This story was originally covered by PRI’s Here and Now. For more, listen to the audio above.
It’s a busy summer for Grace Potter and the Nocturnals — the band is booked at seven festivals this summer, including Chicago’s Lollapalooza, and Vermont’s Grand Point North Festival, for which they are headlining.
The 28-year-old singer and musician who fronts the band, Grace Potter, lives with her parents, and counts them as a major artistic influence. She describes a creative, hardworking childhood in which, “if we wanted to watch a movie, we were required to be painting something, doing something at all times, even when sitting in front of, you know, ‘Ghostbusters’ or ‘Willow.'”
While she has access to the glamorous life of a rock star, continuing to live with her parents keeps Potter grounded. She explains, “No amount of fancy hanging out on the Sunset strip and partying until 5 am is going to change who I am, because I always come back to my family.”

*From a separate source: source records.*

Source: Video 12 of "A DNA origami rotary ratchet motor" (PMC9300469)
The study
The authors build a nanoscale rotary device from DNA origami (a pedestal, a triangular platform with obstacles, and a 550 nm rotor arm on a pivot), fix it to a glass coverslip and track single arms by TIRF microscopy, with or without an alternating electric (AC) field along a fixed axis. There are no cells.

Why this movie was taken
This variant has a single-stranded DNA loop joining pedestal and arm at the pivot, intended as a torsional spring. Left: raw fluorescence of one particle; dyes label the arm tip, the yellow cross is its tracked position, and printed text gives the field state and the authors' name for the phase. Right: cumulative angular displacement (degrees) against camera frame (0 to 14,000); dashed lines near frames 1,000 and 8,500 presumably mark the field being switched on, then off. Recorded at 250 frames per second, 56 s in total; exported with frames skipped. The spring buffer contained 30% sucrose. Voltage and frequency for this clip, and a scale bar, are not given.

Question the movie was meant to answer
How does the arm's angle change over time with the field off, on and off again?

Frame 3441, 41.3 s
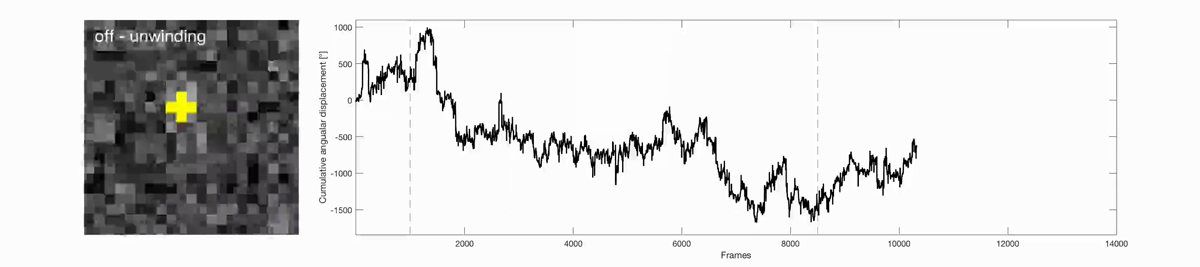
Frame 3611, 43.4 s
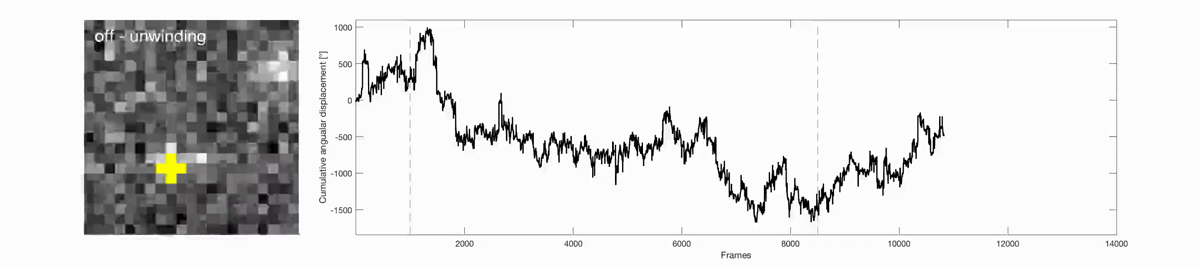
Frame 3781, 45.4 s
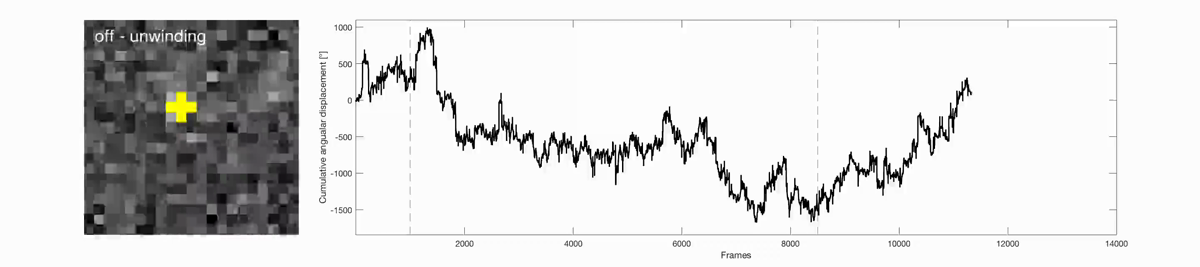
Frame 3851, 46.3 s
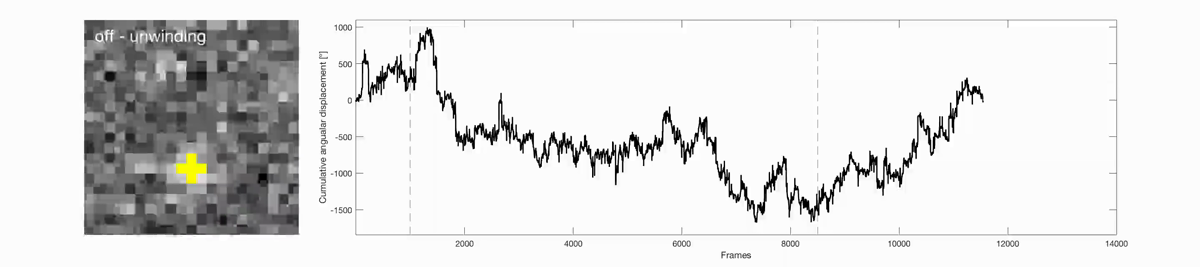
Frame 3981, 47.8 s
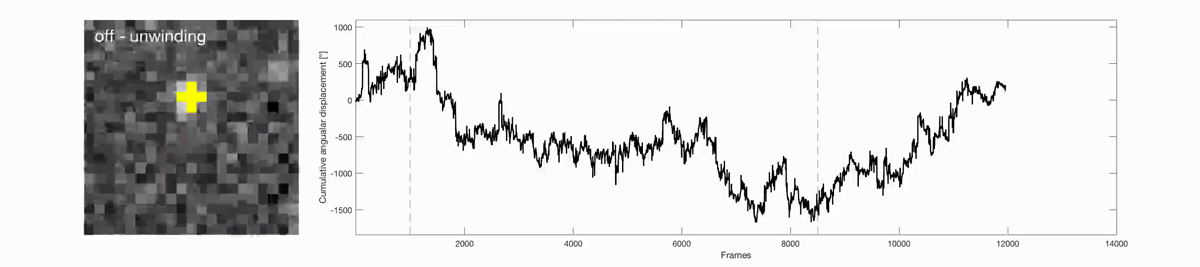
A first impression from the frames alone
The plotted angle shifts by a fraction of a turn relative to tip position, which a whole-turn miscount cannot cause. Seen, reading the plot to perhaps ±75°: with the tip on the upper flank, the angle modulo 360° is about 20° at 41.3 s and 10° at 43.2 s, but about 100° at 45.4 s and 150 to 200° at 47.8 to 48.0 s. With the tip on the lower-left flank it is about 270° at 43.4 s but about 350° at 49.4 s. From 45 to 51 s the positions and angles agree reasonably well with each other. So the register appears to move by roughly 80 to 140° between about 43.4 and 45.4 s, in the unwinding direction. Established: an unwrapped angle must repeat modulo 360° at the same tip position, and a miscounted turn preserves this. Inference: partial angle steps are lost or added when the tip is unmarked, or the assumed pivot centre shifts, or the plot is smoothed or lags the image. If such slips favour one direction, they would add false winding or unwinding.

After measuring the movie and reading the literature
Published rotor angle drifts away from arm position
In both DNA-motor movies with a torsion spring, the plotted running angle drifts by fractions of a turn within about a second away from where the marked arm tip points, so turn counts read from these plots are unreliable; the cause is not established.

First, what could not be tested: the full-rate localisations, the analysis script and the source data were not available, so the cause is inferred.

The device is a DNA arm on a pivot. Its tip stays on a circle, so the running angle, however many turns have passed, must return to the same value modulo 360 whenever the tip returns to the same place. The first reader noticed that it does not, and that is correct. The tip sits on one camera pixel at 41.3, 45.3 and 47.7 s while the plotted angle modulo 360 reads 18, 92 and 180.

This is not one event. The offset between plotted and tip angle is coherent over 24 camera frames (0.50) but forgotten after about 200, or 0.8 s. An exactly unwrapped simulated angle stays coherent indefinitely. Fixed lag, wrong gain, a moving centre and smoothing fail, and a whole-turn miscount cannot do it. The statement that 45-51 s agrees well is wrong, and the 43-45 s shift is known only modulo 360.

The loss appears in 2 of 2 spring movies. Among two no-spring movies, Video 8 holds its offset for 4,400 frames while the arm mostly dwells, through a half-turn hop, and Video 7 shows one clear episode at 0 V in which the plot gains about 145 deg although the tip is in the same well before and after. That episode is only two to three plot pixels.

The likely reason is that partial steps are lost when the angle is summed. Which rule does this is open. Zeroing steps around unlocalised frames destroys register in simulation, but two to three times too slowly, and slip does not follow the local share of unmarked frames in 3 of 4 movies. Rejecting steps over about 30 deg fits the decay better, but Video 8's intact hop speaks against it.

The decay implies roughly 500-600 deg rms of false angle over the 18 s of unwinding, against a plotted change of about 1,980. Estimated slips follow the plotted direction in 6 of 6 field phases, clearly in 4, but in 0 of 2 initial phases, and some of this is expected statistically. Unwinding keeps its direction in the estimate; its size, and any turn count or spring energy derived from it, is not reliable. I do not claim that the wind-up is overstated.

The Methods passages read do not say how missing localisations are handled, and Fig. 4g and Extended Data Figs 7, 8 and 11 do not test this. I found no printed report in limited open-access searching. This is an analysis artefact in the published trace, not motor behaviour.

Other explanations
Display lag: excluded as a fixed lag; coherence peaks at lag 0 in all quarters.
Smoothed trace: a 21-frame moving average keeps register in simulation (0.8-0.9 at all separations); under 0.05.
Whole-turn miscounts: preserve angle modulo 360 (established), and exact-unwrap simulations with localisation noise stay flat.
Moving or wrong pivot: ring centre stable within about 0.3 px; an off-centre origin inside the ring gives bounded error; under 0.05.
Wrong y scale: gain scan 0.3-3 peaks at 0.99 with coherence of only 0.15; excluded.
My reading error: Video 8 read with the same code holds R 0.94-0.96 for 4,000 frames, but that arm is dwelling, and dwelling makes coherence easy (the wrong rotation sense also gives 0.45 against 0.56). For a fast arm the control is simulation only; about 0.07.
Angle taken from another tracker than the cross: should give bounded disagreement if it follows the same spot; about 0.1.

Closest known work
Nearest opened: PMC4788491 (passages): earlier rotary apparatus; notes that the tip sweeps an arc within a frame and shows apparent multi-turn rotation with direction changing from frame to frame. Same: cumulative rotation from a tracked tip is ambiguous. Different: no fractional loss of register between a published running angle and the tip, which is what is left as new.
PMC9300469 (source, opened): plots the trace, does not discuss register.
PMC11066961 (passages): similar rotor, circle-fitted centre, integrated angular displacement; no register error in the passages found.
PMC8654862 (passages): cumulative angle shown; no missing-frame rule in the passages found.
PMC13721745 (passages): cumulative rotation from instantaneous angles; no such error found.
PMC9808541 could not be opened; the Nature Physics 2023 torsion-spring paper cited in PMC11066961 was not found.

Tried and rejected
My earlier statements that gap dropping reproduces the decay, and that wind-up is overstated, are withdrawn: the first decays 2-3 times too slowly, the second is not established.
Slip bias (hidden-Markov): slip has the sign of the plotted change in 6 of 6 winding and unwinding phases, but the 5-95% range excludes zero in only 4 of 6 (Video 12: -997±336, +470±305; Video 13: -732±317, +417±57 yes; -274±352, +239±196 no). In 2 of 2 initial field-off phases the sign is opposite (-104±207, +87±111). Extending Video 12 unwinding to frame 14,000 gives +203±313, not distinct from zero. Same-sign slips are partly expected because the plotted change contains the slip. The method recovered simulated slips (rms 442, error 30 deg), but was not validated at the real noise level.
Also tried: both rotation senses, lags of ±10 steps, gain scan, ring refits; coherence across unmarked against marked middle frames showed no difference (0.42±0.12, n 29; 0.43±0.03, n 472). First rendered simulation returned nothing. Clip-at-30 and, at low noise, drop-over-60 decay too slowly.

A do-it-yourself philosophy, which the musician sees as intrinsic to her home state of Vermont, has also influenced her music. She says Vermont is in every one of the band’s songs, and cites “Things I Never Needed” as an example of its presence in the music. She says the song “brings about that kind of sense of not actually needing the things that surround you that you think define you — if you strip that all away, you’re still you at the core.”